• Task instructions: Lines of the material that include the string "mechanical" should be returned.

• Supplied material:
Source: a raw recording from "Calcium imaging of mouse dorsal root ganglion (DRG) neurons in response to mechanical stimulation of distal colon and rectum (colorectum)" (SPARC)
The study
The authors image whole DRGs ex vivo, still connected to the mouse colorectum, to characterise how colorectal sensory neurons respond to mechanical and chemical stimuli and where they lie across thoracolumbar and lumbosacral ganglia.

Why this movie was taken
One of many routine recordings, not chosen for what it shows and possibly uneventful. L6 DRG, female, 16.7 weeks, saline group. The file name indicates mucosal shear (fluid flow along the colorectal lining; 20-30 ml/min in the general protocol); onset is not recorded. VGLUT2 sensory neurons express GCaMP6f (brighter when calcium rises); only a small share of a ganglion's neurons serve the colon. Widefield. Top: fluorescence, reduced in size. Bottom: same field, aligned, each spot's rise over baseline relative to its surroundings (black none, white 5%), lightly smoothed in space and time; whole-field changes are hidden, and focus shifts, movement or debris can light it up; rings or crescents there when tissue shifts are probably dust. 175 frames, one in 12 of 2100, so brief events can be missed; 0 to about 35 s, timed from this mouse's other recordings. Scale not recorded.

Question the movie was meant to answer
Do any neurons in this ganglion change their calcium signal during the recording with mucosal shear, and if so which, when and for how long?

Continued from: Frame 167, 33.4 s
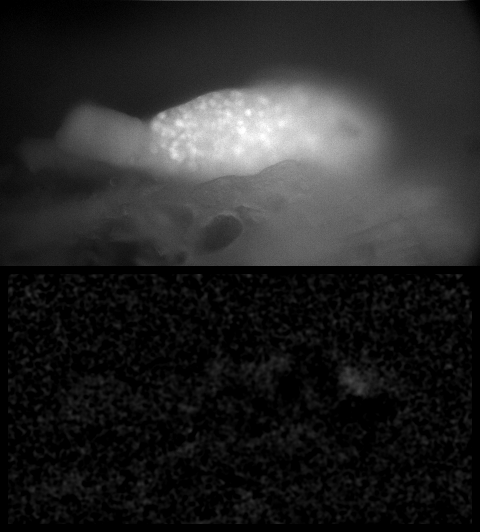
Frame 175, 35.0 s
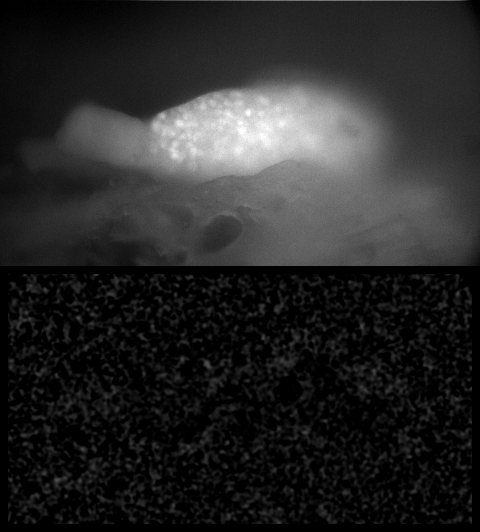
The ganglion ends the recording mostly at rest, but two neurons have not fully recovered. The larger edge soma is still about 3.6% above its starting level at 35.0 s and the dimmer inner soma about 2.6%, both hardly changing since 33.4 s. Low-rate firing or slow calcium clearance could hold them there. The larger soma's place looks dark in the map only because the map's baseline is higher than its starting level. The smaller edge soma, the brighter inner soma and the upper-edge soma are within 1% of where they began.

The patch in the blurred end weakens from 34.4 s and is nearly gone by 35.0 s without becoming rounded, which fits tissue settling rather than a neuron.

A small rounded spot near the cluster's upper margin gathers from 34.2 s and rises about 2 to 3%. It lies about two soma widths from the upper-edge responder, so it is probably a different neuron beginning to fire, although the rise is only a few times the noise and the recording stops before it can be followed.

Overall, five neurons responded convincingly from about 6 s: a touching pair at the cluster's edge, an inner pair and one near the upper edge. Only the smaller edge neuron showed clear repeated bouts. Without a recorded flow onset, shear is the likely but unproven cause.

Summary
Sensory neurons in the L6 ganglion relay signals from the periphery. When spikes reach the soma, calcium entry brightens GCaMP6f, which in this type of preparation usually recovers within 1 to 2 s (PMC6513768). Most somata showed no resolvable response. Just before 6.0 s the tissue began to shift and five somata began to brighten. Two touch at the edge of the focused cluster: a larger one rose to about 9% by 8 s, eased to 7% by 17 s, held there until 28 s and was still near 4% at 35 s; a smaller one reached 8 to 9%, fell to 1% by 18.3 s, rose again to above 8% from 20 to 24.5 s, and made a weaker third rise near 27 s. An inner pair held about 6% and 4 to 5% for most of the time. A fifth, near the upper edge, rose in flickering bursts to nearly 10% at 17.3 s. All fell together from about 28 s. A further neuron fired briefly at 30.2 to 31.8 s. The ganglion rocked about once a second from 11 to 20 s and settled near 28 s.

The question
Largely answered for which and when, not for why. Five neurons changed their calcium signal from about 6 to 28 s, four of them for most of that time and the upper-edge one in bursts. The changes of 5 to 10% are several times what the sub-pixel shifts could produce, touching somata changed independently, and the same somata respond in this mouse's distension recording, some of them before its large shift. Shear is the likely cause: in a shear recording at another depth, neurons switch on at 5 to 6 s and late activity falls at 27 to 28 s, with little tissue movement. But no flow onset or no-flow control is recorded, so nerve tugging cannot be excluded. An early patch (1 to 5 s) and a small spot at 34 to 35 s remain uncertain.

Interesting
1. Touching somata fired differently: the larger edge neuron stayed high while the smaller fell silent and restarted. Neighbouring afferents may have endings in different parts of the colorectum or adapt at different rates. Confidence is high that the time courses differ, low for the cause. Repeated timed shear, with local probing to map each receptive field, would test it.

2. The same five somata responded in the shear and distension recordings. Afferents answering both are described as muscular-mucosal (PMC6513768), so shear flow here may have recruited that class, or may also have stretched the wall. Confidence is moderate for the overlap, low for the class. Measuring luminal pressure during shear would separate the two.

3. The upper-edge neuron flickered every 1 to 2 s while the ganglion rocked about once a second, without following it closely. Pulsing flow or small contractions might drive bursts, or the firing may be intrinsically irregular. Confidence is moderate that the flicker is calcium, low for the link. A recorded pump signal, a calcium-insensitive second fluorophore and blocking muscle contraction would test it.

• Reply to the exercise:
Source: a raw recording from "Calcium imaging of mouse dorsal root ganglion (DRG) neurons in response to mechanical stimulation of distal colon and rectum (colorectum)" (SPARC)
The authors image whole DRGs ex vivo, still connected to the mouse colorectum, to characterise how colorectal sensory neurons respond to mechanical and chemical stimuli and where they lie across thoracolumbar and lumbosacral ganglia.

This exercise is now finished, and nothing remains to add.